What you need to do: Search the records that follow and extract every line containing the string "Source".

Information shown:
^^^^^^^^

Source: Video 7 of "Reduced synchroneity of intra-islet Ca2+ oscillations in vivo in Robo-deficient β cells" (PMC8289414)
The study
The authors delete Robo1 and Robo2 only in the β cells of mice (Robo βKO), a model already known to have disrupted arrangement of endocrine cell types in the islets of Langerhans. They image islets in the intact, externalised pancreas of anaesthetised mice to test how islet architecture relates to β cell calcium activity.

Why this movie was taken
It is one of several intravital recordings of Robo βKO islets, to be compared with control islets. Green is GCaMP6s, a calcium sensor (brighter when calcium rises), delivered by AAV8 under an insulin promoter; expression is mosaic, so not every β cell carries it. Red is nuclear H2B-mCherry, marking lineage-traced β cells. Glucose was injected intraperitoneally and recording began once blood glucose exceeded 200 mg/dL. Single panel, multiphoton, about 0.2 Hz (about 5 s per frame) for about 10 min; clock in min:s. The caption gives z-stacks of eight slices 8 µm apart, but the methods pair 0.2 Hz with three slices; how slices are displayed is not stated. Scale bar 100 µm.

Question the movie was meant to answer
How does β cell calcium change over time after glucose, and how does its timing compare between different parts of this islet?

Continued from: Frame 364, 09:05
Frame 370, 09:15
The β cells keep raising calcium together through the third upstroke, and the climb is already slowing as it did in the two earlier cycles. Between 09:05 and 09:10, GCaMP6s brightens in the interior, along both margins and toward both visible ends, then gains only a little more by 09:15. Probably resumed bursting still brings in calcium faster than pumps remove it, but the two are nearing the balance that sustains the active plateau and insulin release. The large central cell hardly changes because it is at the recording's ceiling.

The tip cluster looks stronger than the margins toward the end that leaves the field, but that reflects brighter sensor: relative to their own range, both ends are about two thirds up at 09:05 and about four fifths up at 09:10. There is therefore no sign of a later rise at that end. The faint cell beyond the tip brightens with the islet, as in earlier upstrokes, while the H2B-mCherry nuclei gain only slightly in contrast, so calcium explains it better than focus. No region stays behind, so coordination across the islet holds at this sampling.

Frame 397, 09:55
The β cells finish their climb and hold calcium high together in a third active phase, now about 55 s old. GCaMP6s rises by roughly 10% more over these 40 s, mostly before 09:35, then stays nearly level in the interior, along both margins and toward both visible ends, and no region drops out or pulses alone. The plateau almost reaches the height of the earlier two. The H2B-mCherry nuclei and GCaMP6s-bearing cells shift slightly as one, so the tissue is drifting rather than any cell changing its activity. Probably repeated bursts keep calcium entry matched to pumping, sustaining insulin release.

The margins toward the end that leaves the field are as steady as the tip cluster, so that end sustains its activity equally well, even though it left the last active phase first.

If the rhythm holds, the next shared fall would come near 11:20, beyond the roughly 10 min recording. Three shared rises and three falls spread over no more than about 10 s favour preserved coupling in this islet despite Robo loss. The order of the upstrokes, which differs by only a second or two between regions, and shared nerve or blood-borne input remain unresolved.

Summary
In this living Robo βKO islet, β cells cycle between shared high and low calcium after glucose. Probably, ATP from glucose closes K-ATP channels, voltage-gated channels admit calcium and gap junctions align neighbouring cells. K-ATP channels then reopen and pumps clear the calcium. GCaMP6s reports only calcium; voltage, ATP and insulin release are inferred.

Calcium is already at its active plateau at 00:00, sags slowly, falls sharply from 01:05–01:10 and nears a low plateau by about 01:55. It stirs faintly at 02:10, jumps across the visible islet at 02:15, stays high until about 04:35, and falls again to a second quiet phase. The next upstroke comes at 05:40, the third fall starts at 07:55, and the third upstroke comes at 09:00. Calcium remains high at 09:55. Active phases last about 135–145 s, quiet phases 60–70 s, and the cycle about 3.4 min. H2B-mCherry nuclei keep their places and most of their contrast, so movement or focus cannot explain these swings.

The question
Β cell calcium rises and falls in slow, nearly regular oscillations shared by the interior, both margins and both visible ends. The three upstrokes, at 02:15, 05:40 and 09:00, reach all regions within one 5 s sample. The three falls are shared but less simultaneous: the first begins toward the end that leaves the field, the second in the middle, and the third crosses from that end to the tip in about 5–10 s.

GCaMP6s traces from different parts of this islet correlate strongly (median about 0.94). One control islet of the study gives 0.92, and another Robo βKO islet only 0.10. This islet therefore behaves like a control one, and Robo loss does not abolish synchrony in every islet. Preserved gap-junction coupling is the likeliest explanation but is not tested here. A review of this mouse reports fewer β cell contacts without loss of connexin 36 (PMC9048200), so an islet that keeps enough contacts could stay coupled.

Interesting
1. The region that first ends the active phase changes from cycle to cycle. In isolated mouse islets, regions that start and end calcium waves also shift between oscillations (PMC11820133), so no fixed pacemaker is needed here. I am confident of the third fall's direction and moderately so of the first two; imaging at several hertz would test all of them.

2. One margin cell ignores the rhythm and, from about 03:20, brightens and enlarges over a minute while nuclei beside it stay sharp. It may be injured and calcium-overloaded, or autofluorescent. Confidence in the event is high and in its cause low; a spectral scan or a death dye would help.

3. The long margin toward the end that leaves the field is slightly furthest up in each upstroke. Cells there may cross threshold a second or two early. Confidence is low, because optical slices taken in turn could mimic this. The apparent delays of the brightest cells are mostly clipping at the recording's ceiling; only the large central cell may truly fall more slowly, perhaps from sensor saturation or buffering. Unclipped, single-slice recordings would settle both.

^^^^^^^^

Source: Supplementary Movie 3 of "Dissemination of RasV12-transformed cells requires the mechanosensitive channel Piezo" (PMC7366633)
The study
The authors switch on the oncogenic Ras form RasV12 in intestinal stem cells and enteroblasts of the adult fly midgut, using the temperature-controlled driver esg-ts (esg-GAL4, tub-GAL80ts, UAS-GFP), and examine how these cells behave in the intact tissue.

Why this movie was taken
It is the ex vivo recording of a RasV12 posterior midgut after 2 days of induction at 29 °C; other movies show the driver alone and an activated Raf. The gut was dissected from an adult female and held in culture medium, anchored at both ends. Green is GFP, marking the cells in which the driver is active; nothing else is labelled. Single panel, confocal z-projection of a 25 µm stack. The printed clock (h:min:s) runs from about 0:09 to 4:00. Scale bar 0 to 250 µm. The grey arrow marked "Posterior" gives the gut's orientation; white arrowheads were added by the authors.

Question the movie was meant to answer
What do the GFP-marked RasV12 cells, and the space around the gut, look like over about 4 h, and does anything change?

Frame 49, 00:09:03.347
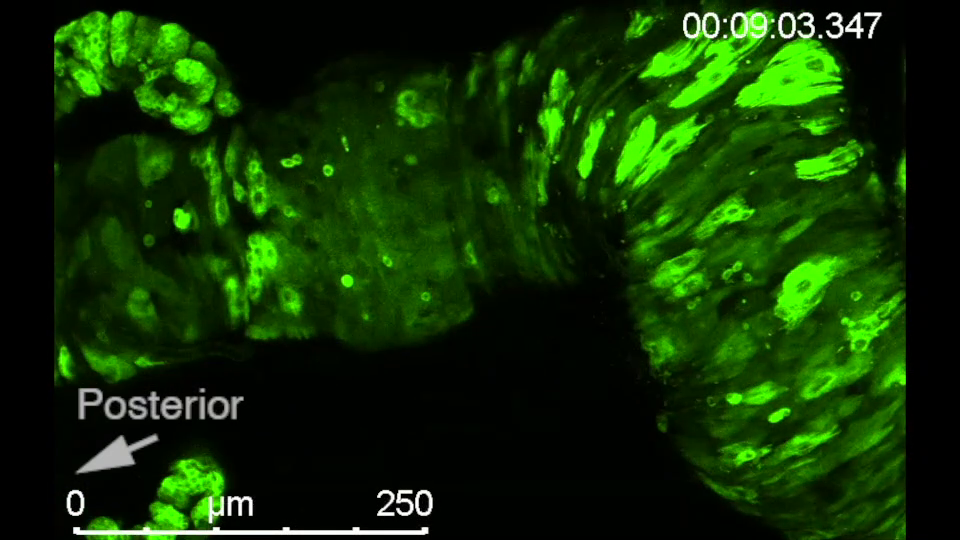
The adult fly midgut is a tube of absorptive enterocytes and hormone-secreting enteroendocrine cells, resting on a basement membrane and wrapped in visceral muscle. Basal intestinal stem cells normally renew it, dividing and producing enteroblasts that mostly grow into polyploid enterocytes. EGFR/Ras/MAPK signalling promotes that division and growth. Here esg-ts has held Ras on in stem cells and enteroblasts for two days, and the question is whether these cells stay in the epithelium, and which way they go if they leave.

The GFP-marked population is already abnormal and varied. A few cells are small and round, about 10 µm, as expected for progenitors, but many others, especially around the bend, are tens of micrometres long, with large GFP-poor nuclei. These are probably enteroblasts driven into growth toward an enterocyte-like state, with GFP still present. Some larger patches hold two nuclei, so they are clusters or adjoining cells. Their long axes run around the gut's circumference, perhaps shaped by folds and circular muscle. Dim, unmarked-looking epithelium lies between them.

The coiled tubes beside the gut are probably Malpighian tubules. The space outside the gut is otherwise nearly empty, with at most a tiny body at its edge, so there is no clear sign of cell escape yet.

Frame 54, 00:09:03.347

^^^^^^^^

Written solution:
Source: Video 7 of "Reduced synchroneity of intra-islet Ca2+ oscillations in vivo in Robo-deficient β cells" (PMC8289414)
Source: Supplementary Movie 3 of "Dissemination of RasV12-transformed cells requires the mechanosensitive channel Piezo" (PMC7366633)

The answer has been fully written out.